• [Action item] Copy out each line of the listing below that contains the word "Video".

• [Data in this exercise]
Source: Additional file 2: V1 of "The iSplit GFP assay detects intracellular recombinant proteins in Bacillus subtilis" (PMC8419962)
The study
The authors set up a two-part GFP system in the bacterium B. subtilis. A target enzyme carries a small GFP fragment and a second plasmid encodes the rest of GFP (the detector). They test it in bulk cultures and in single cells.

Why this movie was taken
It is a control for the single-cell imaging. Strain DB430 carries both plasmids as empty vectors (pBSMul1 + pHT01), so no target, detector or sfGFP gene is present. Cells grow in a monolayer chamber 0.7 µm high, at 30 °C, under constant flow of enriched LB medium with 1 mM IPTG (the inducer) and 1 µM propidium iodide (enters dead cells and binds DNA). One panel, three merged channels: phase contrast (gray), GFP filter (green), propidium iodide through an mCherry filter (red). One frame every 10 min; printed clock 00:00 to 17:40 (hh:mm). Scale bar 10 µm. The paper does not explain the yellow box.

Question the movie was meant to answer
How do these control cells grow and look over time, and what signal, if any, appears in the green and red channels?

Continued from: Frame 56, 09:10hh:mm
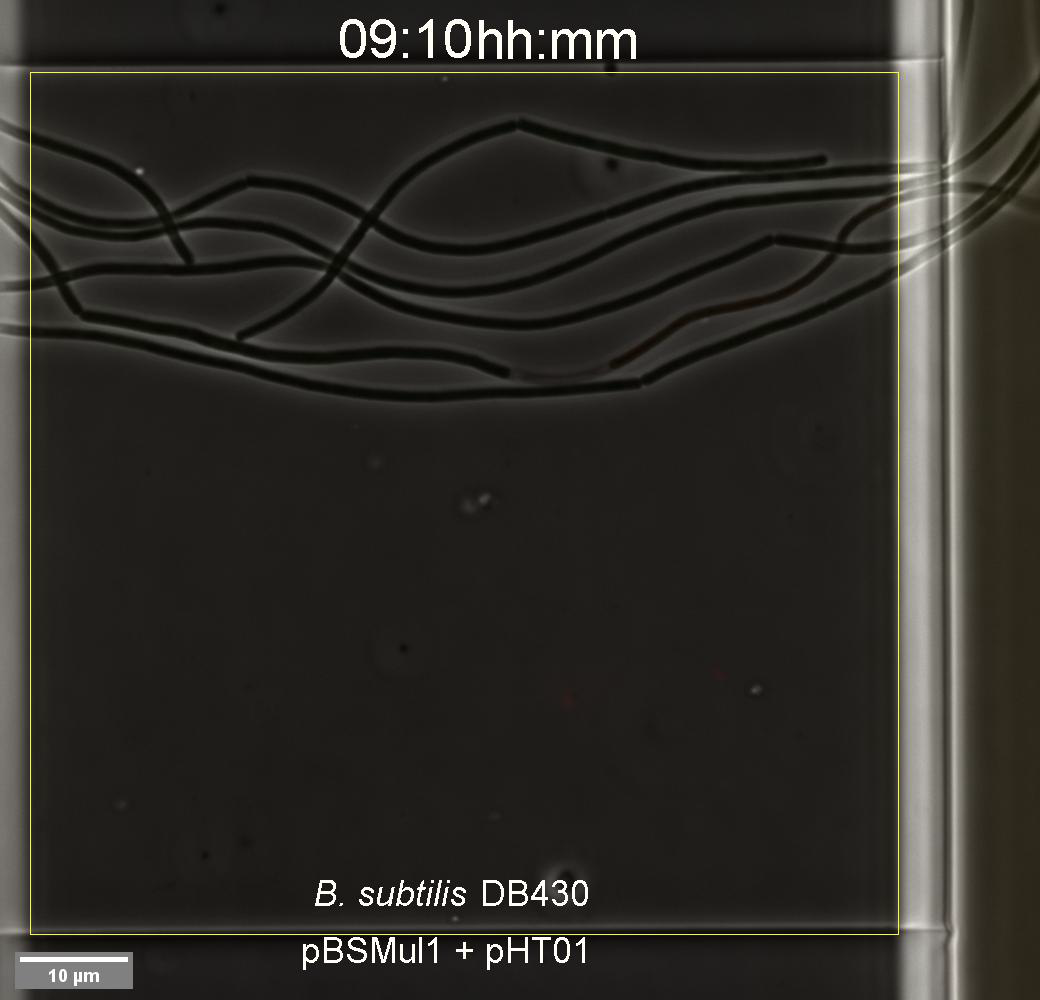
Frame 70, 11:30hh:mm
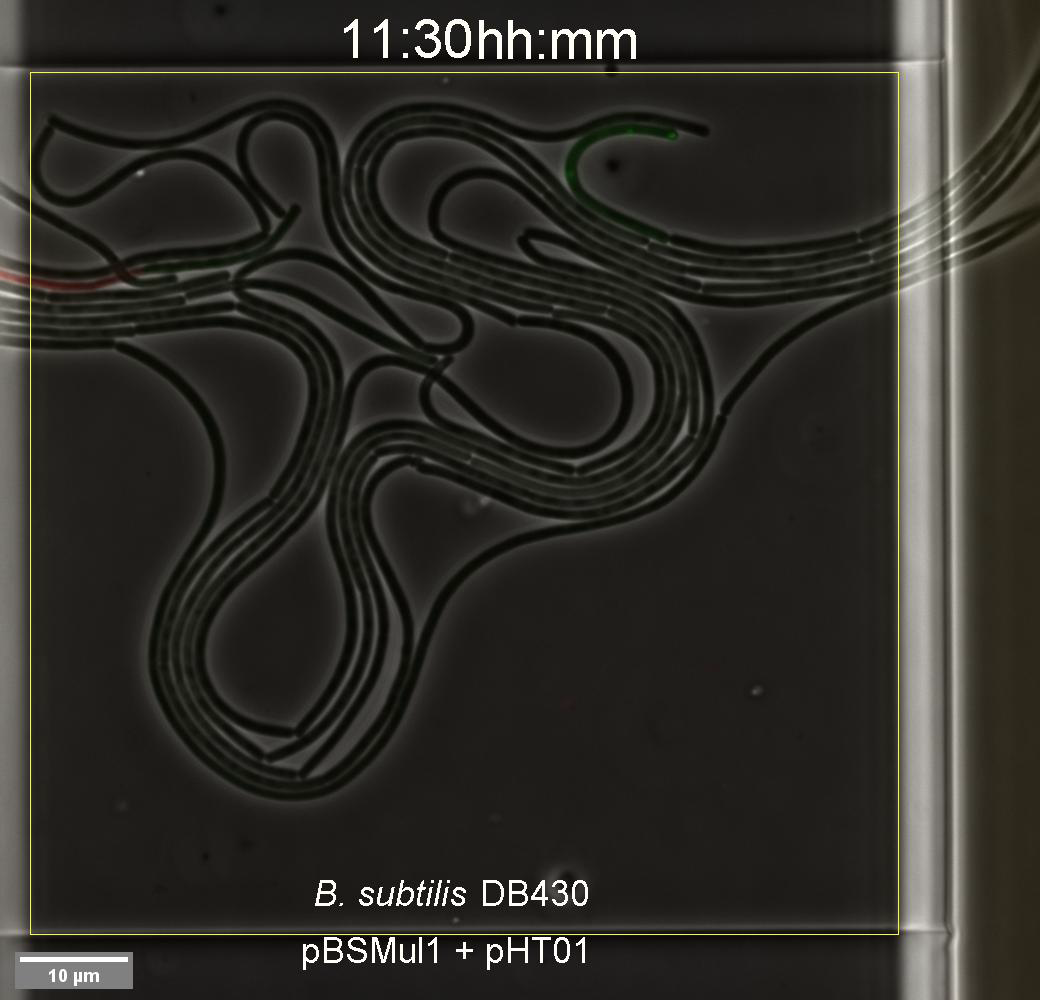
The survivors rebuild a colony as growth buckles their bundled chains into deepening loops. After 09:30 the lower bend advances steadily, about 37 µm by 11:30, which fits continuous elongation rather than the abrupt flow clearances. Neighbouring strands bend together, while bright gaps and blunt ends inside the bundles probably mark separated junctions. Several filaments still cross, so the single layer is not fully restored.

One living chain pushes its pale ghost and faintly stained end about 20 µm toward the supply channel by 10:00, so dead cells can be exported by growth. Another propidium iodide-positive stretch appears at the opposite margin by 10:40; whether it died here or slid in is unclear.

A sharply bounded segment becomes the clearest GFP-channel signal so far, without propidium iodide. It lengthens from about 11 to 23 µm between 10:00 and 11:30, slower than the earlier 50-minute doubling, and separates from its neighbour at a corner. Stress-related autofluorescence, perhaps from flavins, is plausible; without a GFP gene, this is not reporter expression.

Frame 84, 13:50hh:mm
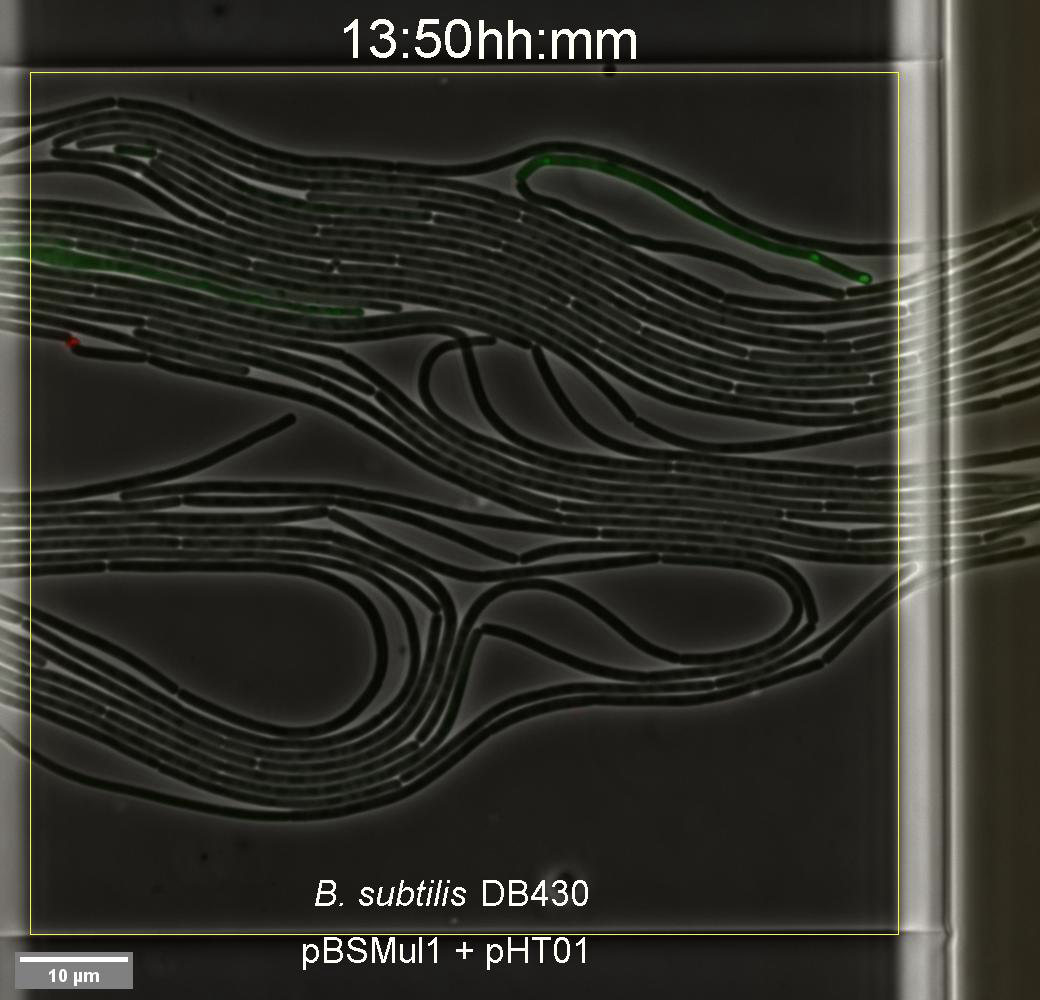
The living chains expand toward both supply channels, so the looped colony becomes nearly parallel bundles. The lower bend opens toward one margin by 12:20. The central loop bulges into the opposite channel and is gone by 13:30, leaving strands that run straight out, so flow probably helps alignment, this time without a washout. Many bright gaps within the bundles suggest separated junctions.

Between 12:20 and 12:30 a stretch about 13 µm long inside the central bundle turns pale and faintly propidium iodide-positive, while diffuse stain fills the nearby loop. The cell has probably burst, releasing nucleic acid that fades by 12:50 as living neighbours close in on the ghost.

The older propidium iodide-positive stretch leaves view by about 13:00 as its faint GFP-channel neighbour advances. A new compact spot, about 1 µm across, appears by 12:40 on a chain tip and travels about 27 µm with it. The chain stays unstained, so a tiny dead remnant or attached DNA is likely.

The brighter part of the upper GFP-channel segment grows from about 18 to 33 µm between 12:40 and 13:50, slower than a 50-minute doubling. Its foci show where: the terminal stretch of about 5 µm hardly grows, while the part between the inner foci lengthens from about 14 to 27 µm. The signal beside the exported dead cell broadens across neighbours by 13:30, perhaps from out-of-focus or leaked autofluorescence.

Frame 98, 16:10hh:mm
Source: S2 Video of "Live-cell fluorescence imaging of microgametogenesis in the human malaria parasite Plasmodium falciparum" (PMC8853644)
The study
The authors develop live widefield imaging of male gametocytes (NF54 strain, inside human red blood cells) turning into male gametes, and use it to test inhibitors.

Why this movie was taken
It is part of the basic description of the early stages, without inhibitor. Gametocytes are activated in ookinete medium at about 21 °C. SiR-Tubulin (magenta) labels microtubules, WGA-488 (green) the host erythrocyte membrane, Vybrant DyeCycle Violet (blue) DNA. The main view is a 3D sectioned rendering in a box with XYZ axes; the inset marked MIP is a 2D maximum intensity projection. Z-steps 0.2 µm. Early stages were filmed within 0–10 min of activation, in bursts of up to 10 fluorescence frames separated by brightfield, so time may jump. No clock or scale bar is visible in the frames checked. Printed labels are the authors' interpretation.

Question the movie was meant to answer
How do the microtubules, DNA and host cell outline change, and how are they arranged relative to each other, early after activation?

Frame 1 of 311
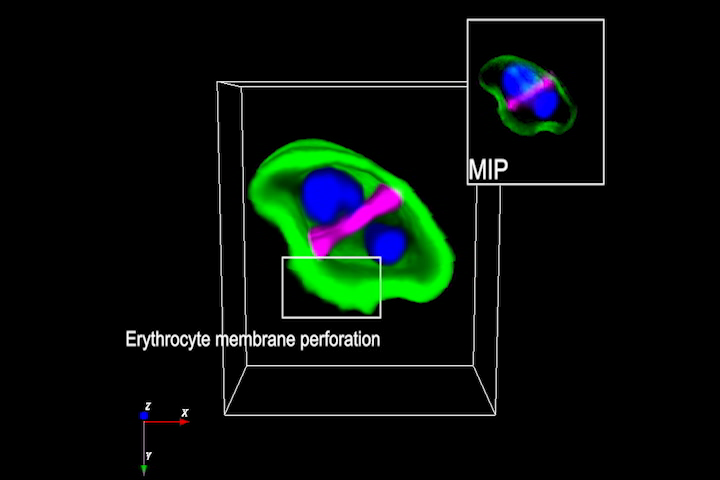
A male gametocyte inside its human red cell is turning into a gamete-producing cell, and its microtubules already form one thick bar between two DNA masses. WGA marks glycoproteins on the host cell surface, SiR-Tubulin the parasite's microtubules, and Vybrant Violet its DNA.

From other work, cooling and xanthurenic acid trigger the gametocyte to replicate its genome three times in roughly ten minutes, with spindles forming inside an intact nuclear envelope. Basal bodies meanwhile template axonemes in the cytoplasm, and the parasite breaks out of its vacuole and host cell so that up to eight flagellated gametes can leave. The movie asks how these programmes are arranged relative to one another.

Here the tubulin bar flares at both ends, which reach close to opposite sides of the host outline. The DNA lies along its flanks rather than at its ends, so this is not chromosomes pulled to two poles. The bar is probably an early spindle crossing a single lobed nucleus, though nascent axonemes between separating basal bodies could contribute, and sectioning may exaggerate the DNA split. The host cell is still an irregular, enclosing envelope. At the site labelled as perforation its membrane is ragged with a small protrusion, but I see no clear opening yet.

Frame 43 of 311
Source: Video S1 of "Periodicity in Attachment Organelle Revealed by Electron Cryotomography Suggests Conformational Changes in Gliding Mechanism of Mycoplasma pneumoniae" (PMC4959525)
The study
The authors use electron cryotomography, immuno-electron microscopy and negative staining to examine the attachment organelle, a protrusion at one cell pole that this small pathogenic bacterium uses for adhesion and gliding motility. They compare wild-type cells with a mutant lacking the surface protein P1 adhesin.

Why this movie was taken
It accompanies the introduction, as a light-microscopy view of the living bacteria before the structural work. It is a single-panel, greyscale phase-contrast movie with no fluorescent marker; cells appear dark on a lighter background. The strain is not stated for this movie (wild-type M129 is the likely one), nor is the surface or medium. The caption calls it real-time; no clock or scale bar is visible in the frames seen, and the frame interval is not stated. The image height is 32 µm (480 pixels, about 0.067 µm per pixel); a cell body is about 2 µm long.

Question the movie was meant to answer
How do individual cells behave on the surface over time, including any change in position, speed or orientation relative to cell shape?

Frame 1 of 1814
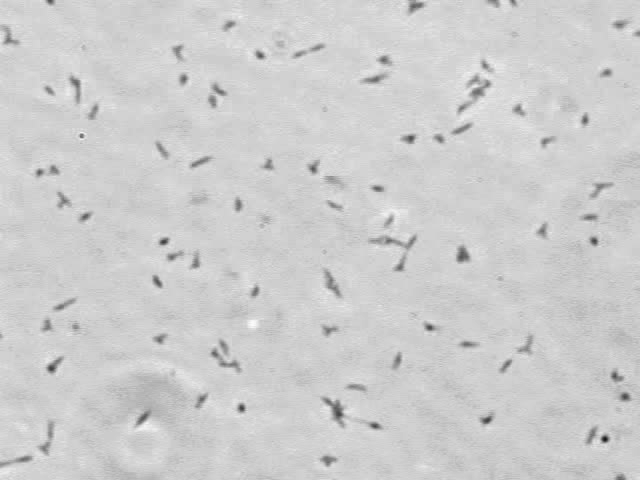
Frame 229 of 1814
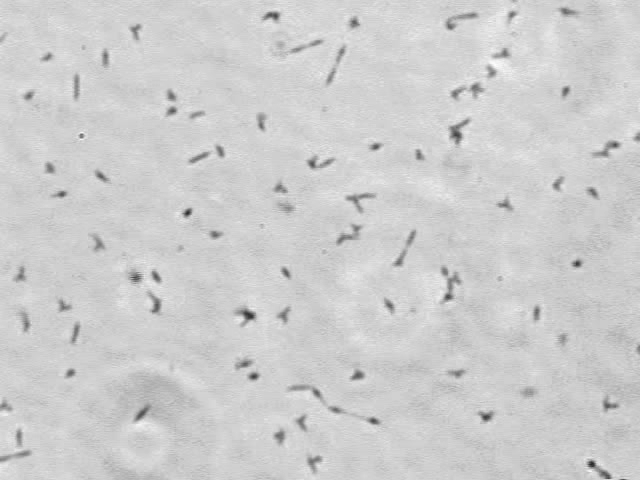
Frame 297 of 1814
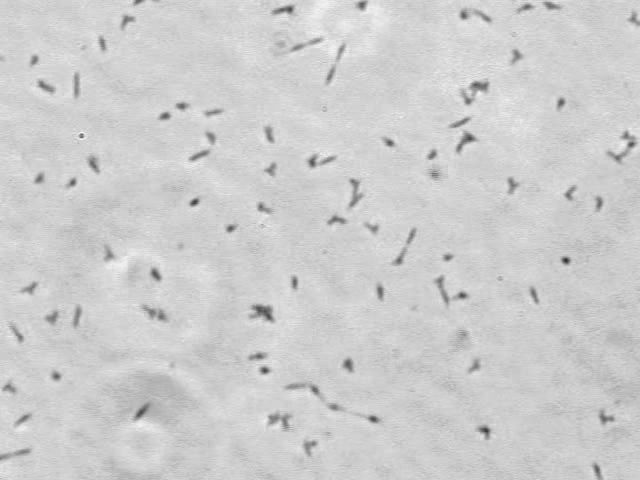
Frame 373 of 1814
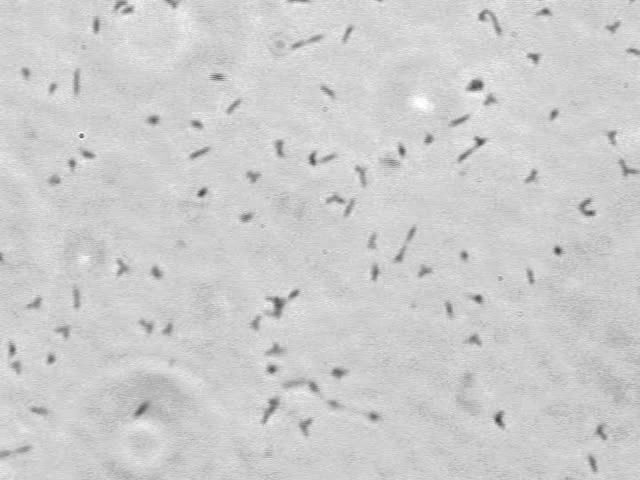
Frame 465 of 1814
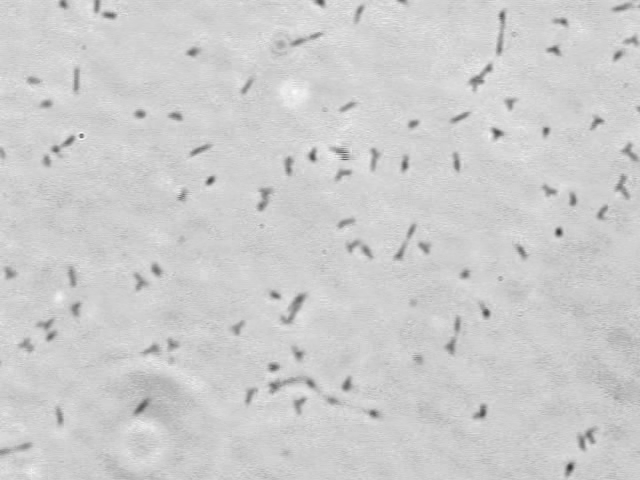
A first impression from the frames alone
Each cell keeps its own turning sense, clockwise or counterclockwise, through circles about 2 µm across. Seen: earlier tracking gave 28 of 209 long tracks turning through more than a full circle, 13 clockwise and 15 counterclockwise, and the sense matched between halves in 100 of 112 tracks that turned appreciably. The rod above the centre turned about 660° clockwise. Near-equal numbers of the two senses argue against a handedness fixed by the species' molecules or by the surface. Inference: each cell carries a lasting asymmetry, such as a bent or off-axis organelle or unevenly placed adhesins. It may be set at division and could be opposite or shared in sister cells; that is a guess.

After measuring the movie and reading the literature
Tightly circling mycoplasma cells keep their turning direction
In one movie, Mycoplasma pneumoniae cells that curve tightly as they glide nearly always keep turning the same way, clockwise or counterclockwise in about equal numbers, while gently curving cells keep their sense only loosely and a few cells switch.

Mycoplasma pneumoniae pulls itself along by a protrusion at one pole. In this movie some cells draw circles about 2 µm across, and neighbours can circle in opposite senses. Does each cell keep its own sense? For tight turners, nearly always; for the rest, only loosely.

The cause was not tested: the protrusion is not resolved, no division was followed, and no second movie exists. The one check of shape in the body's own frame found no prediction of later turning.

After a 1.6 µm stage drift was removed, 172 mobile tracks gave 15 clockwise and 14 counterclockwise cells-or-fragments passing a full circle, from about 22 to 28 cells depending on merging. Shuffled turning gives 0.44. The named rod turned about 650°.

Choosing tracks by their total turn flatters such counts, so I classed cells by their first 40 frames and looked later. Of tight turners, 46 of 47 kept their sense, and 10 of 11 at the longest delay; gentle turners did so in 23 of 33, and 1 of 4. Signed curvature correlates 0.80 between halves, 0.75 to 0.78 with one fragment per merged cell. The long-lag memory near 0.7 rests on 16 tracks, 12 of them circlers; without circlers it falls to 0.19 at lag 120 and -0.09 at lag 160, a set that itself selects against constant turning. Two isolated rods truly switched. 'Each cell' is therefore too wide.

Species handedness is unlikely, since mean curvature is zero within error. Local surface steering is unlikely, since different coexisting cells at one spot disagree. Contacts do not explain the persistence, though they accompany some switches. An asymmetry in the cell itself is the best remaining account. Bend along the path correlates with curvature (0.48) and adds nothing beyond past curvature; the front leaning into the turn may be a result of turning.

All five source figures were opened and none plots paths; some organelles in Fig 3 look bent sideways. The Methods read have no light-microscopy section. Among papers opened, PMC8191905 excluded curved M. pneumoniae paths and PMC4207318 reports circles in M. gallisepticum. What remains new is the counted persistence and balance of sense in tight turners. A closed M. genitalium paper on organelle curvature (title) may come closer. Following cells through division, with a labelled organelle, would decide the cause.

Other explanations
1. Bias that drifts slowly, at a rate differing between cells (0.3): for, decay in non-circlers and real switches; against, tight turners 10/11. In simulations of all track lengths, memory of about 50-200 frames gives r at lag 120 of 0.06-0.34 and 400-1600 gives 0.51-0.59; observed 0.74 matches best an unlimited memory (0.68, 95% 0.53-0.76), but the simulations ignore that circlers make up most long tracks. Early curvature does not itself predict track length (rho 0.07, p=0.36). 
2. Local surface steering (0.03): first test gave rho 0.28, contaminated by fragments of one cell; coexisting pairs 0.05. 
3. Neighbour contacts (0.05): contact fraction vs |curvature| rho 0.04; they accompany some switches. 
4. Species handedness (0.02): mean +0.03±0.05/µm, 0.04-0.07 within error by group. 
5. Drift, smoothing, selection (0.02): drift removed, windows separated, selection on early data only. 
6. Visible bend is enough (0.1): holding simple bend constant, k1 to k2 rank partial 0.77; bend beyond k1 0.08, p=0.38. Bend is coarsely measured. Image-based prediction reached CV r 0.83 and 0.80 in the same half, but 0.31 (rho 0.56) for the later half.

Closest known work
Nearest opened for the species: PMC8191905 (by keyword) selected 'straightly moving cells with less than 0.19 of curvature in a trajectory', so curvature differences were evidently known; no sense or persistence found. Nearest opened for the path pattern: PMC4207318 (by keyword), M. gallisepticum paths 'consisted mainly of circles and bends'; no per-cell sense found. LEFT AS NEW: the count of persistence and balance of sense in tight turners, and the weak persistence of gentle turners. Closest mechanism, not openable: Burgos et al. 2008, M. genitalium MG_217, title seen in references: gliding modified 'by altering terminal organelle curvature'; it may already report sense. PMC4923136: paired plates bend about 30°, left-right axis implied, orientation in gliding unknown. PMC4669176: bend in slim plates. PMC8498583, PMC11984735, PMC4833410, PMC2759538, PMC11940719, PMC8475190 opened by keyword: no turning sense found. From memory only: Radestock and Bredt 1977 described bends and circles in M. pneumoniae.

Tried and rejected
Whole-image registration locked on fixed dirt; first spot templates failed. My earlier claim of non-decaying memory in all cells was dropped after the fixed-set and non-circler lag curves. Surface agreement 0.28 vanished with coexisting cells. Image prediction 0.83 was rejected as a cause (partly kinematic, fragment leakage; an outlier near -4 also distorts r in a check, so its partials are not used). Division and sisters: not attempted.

• [Solution]
Source: S2 Video of "Live-cell fluorescence imaging of microgametogenesis in the human malaria parasite Plasmodium falciparum" (PMC8853644)
Source: Video S1 of "Periodicity in Attachment Organelle Revealed by Electron Cryotomography Suggests Conformational Changes in Gliding Mechanism of Mycoplasma pneumoniae" (PMC4959525)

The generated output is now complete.